Data items
------------------------------------------------------------------------
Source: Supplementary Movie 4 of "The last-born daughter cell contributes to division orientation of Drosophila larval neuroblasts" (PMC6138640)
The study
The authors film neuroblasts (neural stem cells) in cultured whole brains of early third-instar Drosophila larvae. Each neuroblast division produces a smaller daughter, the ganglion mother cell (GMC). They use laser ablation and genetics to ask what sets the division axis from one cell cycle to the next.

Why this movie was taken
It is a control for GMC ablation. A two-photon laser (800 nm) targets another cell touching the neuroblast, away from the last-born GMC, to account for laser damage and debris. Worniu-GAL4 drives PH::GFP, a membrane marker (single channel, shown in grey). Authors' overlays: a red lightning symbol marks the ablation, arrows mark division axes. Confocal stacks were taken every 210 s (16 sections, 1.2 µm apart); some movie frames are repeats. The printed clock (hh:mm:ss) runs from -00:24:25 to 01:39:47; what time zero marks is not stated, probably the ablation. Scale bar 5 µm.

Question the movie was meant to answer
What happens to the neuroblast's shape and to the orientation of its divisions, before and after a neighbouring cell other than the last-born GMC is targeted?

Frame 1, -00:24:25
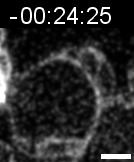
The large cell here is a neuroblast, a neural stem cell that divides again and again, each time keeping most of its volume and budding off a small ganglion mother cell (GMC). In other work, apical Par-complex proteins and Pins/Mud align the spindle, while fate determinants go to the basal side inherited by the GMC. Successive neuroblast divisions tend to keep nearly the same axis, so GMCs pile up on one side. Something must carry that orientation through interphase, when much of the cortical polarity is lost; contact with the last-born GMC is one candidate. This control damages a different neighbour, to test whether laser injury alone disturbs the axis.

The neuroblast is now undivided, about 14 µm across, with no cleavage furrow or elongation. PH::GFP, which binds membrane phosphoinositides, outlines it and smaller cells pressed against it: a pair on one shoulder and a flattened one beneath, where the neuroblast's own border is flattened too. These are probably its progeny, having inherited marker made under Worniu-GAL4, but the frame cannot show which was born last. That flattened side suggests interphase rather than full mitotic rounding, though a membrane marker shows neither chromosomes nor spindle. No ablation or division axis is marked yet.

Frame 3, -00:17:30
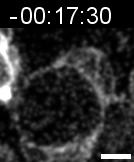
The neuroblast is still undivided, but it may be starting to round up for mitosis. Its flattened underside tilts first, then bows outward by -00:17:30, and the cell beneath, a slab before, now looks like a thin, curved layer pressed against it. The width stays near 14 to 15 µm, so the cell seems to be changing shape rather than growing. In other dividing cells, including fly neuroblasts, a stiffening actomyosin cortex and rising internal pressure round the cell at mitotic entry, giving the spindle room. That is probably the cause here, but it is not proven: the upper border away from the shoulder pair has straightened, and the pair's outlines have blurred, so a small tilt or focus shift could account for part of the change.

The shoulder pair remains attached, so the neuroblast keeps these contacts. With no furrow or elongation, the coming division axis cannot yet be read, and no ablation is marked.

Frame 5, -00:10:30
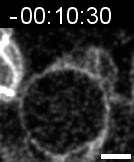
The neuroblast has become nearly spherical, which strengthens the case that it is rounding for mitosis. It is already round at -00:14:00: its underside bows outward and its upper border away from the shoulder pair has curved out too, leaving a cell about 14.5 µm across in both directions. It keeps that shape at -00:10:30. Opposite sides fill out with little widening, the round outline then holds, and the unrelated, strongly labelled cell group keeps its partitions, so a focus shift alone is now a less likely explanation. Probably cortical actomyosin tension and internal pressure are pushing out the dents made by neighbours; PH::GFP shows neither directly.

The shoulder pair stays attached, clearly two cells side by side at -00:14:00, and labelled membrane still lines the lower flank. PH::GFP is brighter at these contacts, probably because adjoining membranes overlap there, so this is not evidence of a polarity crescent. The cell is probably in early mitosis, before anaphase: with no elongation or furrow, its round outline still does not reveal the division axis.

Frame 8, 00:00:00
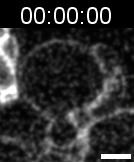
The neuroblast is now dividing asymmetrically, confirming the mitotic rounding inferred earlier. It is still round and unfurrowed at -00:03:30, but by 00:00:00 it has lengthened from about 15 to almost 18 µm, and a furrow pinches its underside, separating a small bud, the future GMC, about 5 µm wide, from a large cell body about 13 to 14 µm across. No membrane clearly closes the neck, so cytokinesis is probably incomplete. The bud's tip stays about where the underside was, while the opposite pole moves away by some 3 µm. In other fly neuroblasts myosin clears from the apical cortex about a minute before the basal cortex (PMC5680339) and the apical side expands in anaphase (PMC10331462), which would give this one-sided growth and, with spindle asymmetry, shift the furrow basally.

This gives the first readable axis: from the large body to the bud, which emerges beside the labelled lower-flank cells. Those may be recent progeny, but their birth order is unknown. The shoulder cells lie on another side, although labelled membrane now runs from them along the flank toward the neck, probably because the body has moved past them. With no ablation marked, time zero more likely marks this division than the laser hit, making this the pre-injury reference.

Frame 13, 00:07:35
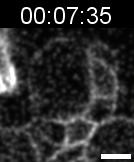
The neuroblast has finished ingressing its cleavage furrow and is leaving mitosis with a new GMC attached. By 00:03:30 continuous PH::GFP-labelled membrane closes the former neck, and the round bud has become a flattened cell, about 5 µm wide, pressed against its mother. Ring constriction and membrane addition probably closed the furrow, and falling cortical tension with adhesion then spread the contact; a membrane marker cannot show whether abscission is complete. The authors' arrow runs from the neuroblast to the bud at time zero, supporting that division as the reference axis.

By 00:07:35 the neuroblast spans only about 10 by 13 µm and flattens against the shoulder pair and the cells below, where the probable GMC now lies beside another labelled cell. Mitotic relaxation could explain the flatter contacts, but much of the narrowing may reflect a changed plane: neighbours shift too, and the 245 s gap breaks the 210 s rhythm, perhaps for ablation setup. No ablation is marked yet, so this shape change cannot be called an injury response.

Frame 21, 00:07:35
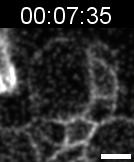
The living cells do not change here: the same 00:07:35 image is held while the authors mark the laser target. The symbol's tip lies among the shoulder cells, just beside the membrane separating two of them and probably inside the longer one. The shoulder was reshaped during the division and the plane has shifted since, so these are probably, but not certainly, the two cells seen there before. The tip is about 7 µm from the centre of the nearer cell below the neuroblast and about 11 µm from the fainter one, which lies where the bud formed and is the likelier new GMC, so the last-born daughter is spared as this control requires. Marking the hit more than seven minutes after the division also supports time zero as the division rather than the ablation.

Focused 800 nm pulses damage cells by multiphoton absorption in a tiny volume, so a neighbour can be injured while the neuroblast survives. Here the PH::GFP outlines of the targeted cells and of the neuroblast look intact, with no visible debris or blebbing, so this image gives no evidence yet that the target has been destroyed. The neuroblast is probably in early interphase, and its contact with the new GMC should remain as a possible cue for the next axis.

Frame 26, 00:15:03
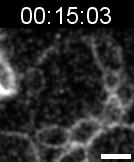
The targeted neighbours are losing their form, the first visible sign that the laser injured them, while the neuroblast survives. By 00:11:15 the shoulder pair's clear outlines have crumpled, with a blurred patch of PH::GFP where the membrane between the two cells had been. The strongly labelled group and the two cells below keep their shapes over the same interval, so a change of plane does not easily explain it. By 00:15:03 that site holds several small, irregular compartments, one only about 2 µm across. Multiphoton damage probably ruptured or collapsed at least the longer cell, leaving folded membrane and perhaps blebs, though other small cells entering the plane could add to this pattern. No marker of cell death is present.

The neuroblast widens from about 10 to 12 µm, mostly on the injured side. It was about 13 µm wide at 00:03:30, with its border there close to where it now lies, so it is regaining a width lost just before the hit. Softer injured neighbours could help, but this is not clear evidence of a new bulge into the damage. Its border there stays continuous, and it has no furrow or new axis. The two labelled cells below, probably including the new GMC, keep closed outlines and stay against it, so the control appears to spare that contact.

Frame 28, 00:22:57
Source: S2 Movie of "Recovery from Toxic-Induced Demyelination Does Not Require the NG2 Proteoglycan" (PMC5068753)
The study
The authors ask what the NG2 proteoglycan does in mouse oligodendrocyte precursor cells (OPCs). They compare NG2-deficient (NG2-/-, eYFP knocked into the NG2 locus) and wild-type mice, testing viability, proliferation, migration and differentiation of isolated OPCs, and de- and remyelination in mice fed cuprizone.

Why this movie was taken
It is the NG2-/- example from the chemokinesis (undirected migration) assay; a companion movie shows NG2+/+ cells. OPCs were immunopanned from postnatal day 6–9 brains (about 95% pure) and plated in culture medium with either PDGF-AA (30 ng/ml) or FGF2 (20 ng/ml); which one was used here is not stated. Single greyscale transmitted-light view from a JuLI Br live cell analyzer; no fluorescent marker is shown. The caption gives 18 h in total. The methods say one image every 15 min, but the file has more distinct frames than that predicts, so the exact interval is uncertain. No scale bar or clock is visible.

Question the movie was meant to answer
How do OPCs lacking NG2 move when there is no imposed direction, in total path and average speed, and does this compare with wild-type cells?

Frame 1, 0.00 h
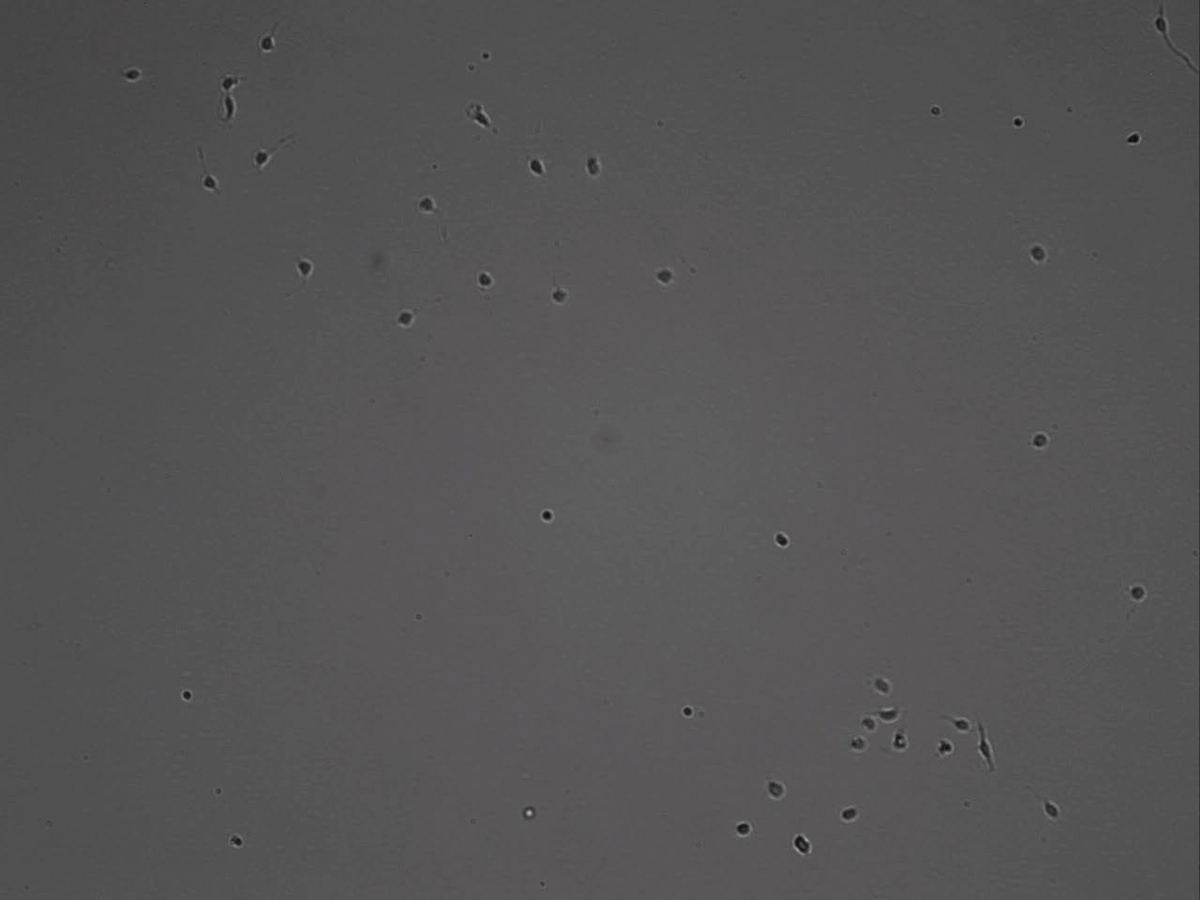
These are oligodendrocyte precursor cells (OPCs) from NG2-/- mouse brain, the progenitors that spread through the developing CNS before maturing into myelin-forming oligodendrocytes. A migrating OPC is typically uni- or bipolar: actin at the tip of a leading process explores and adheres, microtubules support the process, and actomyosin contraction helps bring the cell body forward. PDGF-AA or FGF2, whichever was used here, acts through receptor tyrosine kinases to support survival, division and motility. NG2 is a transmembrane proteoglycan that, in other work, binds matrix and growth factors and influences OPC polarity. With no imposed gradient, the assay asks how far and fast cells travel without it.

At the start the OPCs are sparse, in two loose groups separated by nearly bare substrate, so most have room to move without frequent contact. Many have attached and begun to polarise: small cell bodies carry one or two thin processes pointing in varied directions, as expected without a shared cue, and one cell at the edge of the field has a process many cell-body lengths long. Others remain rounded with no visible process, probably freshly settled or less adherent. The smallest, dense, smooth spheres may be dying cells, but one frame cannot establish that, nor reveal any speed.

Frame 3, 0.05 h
------------------------------------------------------------------------
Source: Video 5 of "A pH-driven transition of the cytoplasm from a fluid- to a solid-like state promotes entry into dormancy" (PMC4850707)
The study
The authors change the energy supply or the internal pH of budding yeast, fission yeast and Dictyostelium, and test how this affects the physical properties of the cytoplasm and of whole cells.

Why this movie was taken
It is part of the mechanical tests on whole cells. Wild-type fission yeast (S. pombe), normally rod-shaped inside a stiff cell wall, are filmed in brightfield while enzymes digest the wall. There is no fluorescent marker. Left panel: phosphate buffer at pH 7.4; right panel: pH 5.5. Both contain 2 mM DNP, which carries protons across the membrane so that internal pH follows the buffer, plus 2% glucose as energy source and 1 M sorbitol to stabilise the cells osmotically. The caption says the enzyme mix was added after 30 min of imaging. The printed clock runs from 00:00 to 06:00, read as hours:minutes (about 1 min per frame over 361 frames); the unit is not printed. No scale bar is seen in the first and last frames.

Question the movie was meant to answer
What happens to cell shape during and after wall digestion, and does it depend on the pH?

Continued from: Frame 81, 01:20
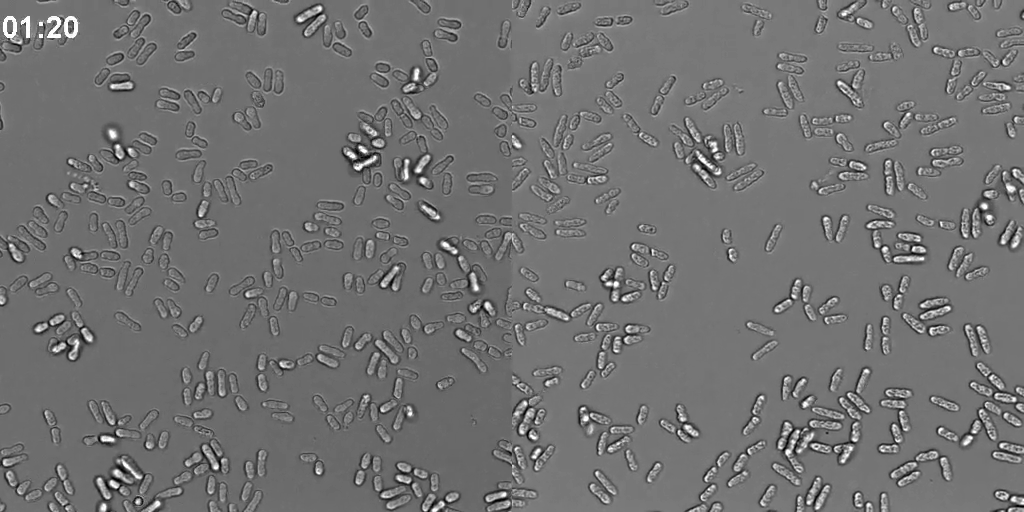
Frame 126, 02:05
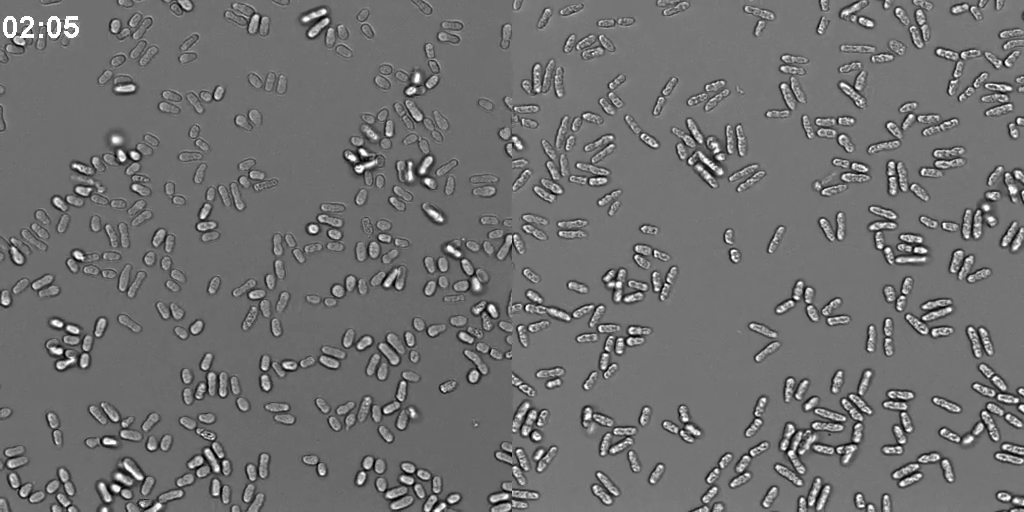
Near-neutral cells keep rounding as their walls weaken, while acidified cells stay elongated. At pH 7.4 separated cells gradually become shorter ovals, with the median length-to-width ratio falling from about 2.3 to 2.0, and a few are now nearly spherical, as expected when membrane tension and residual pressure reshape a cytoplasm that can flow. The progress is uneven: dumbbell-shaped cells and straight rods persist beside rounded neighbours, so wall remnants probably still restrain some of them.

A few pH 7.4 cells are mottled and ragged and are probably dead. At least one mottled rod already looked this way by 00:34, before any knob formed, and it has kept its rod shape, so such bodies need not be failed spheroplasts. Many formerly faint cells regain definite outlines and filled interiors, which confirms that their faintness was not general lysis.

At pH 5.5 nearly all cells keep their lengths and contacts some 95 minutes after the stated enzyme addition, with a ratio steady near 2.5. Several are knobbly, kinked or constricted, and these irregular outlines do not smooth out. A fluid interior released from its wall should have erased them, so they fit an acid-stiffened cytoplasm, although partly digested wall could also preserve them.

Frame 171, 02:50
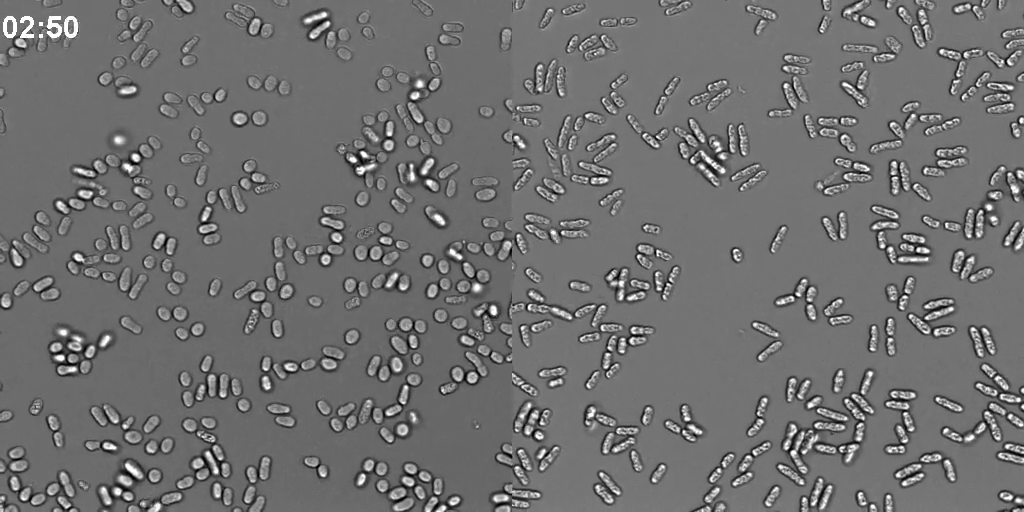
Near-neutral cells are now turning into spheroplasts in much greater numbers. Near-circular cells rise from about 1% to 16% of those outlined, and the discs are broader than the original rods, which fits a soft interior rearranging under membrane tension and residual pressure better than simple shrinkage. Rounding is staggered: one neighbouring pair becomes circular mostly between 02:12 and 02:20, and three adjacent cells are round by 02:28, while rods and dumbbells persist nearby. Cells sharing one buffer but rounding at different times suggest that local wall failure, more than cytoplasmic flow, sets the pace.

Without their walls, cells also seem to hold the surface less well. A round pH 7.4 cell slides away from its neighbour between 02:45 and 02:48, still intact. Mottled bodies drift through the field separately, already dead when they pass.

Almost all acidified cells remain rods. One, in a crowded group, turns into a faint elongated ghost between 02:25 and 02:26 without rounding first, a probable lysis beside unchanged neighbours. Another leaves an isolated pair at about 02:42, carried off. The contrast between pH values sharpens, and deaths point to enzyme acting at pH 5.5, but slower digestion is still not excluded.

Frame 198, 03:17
------------------------------------------------------------------------
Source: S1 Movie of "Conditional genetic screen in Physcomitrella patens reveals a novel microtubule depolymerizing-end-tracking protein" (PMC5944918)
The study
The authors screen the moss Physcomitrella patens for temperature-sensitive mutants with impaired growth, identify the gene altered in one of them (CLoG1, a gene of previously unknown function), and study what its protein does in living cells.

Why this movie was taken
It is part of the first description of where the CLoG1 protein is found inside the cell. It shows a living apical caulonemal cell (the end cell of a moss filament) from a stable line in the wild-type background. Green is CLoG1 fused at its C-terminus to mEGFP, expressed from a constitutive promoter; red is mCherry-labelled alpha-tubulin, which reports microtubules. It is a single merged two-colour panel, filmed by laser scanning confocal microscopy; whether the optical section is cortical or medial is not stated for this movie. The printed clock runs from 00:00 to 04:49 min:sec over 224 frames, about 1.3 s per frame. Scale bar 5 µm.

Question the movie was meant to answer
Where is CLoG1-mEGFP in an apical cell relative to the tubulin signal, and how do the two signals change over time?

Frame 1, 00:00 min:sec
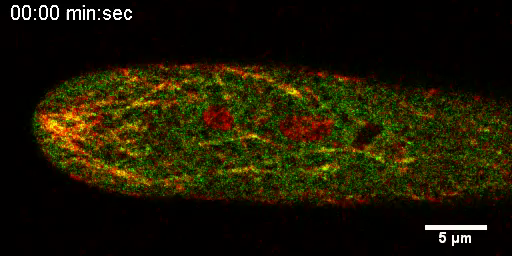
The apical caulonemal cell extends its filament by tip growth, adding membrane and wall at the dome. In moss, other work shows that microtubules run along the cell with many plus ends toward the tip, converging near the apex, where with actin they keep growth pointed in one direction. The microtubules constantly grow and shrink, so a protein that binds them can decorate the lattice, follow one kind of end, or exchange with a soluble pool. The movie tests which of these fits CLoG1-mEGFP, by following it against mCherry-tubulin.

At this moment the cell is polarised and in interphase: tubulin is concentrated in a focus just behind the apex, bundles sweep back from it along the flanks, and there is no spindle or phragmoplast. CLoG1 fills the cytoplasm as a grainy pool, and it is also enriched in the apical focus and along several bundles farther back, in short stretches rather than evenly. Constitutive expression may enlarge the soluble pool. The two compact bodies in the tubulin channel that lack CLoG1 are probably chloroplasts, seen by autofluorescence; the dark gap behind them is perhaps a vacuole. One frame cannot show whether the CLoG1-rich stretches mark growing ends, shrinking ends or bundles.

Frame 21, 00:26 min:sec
------------------------------------------------------------------------
From the records above, print only the lines between the one holding "It is part of the mechanical" and the one holding "Continued from: Frame 81, 01:20", inclusive, exactly as they stand.

Answer to this exercise:
It is part of the mechanical tests on whole cells. Wild-type fission yeast (S. pombe), normally rod-shaped inside a stiff cell wall, are filmed in brightfield while enzymes digest the wall. There is no fluorescent marker. Left panel: phosphate buffer at pH 7.4; right panel: pH 5.5. Both contain 2 mM DNP, which carries protons across the membrane so that internal pH follows the buffer, plus 2% glucose as energy source and 1 M sorbitol to stabilise the cells osmotically. The caption says the enzyme mix was added after 30 min of imaging. The printed clock runs from 00:00 to 06:00, read as hours:minutes (about 1 min per frame over 361 frames); the unit is not printed. No scale bar is seen in the first and last frames.

Question the movie was meant to answer
What happens to cell shape during and after wall digestion, and does it depend on the pH?

Continued from: Frame 81, 01:20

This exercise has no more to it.